WHAT YOU WILL DO - Some entries follow. Reproduce exactly the lines starting at the one with "Question the movie was meant to answer" and stopping after the one with "Continued from: Frame 72, 20.0 h".

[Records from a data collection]
════════════════

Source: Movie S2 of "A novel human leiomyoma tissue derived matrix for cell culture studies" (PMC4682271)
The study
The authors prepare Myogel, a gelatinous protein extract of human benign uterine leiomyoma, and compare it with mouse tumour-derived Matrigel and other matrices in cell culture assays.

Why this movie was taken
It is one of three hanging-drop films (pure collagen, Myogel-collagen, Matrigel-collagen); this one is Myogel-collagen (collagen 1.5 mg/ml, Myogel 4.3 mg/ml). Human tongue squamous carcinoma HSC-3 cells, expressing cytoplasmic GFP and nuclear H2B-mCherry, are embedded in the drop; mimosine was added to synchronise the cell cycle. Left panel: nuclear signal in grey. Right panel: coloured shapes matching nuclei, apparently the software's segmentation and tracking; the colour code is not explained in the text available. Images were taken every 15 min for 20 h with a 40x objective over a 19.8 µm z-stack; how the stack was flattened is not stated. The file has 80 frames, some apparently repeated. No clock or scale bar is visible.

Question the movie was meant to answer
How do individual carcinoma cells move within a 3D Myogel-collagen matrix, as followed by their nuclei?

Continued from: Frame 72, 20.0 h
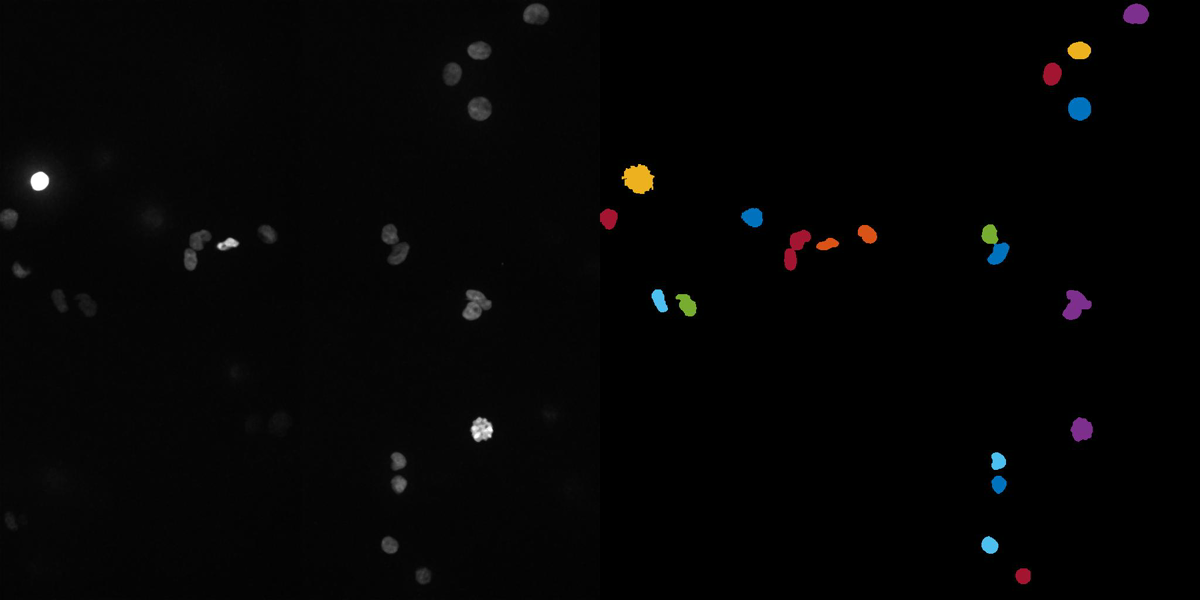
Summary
HSC-3 carcinoma cells migrate and divide inside a Myogel-collagen gel, and H2B-mCherry reports both through their nuclei. Cells in such gels generally pull on fibres and drag a stiff nucleus along. Here movement was uneven and intermittent: some nuclei crossed several diameters, paused or reversed, while others barely shifted for hours. Crescent, teardrop and pear shapes appeared, and several later rounded up, suggesting reversible deformation.

Division continued despite mimosine. Chromosomes separated at about 0.8 h (two cells, one faint), 2.3, 5.6, 7.0, 9.3 (a very dim cell), 11.5, 12.4, 14.1 and 19.2 h (two cells); a division in the top group near 6.2 h is possible. The cell in prometaphase at 20.0 h forms two daughters three frames later. Early dividers took about half an hour from compaction to segregation, the central cell about 2.5 h. The left-edge cell condensed from about 6.2 h and never divided. Another central nucleus collapsed by 17.7 h, probably dying. Times follow the labels; all 80 frames differ, so at the stated 15-min spacing true times are about 11% shorter, and eight frames follow the last note.

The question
This movie answers the question partly. HSC-3 cells move individually, with short runs, pauses, turns and close passes, rather than advancing together. The 2.3–2.8 h frames show a five-diameter run, 15.8–16.9 h one of about seven; 9.3–11.0 h shows uneven speed and a reversal; 14.1–20.0 h shows the upper-right cells gathering, separating and turning back. The condensed left-edge body shifted only about 0.7 nuclear diameter between 7.9 and 18.0 h, so gel drift cannot explain these runs. Isolated nuclei stepped a median of about 0.3 diameter per frame here, 0.2 in the pure-collagen film and 0.06 in the Matrigel-collagen film. If the frame intervals match, motility is highest with Myogel, in line with reports that cancer cells move faster in Myogel than in Matrigel in other assays (PMC5717437); but this is one film per gel, with few cells. Invisible bodies and fibres hide protrusions, traction and matrix digestion, and movement in depth and label swaps limit individual speeds.

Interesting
1. Mitoses are spread across the film, and the pure-collagen film also shows divisions. Mimosine's block may be incomplete, reversed or poorly synchronising in the gel. That division continues is certain; the reason is not. A FUCCI reporter and EdU pulse, with and without mimosine, would test this.

2. The left-edge cell has two lobes at 4.8 h, condenses them together and is a smooth ball from 7.9 h to the end. A binucleate or tetraploid cell may have failed mitosis and died. Lasting condensation is clear; its cause is a guess. Tubulin and membrane labels, with caspase and viability reporters, would separate arrest from death.

3. Sisters differ. The faint central daughters stay adjacent from 1.1 h and the right-hand daughters from 11.5 h, turning in contact to the end, whereas the first lower-right daughters were two diameters apart within about 2 h and the lower-left daughters part within an hour. Adjacent daughters also occur in pure collagen, so Myogel is not required. Persistent adhesion, an intercellular bridge or local confinement could hold them. E-cadherin and midbody imaging, bridge cutting and varied gel density would distinguish these.

════════════════

RESPONSE TO THE EXERCISE -
Question the movie was meant to answer
How do individual carcinoma cells move within a 3D Myogel-collagen matrix, as followed by their nuclei?

Continued from: Frame 72, 20.0 h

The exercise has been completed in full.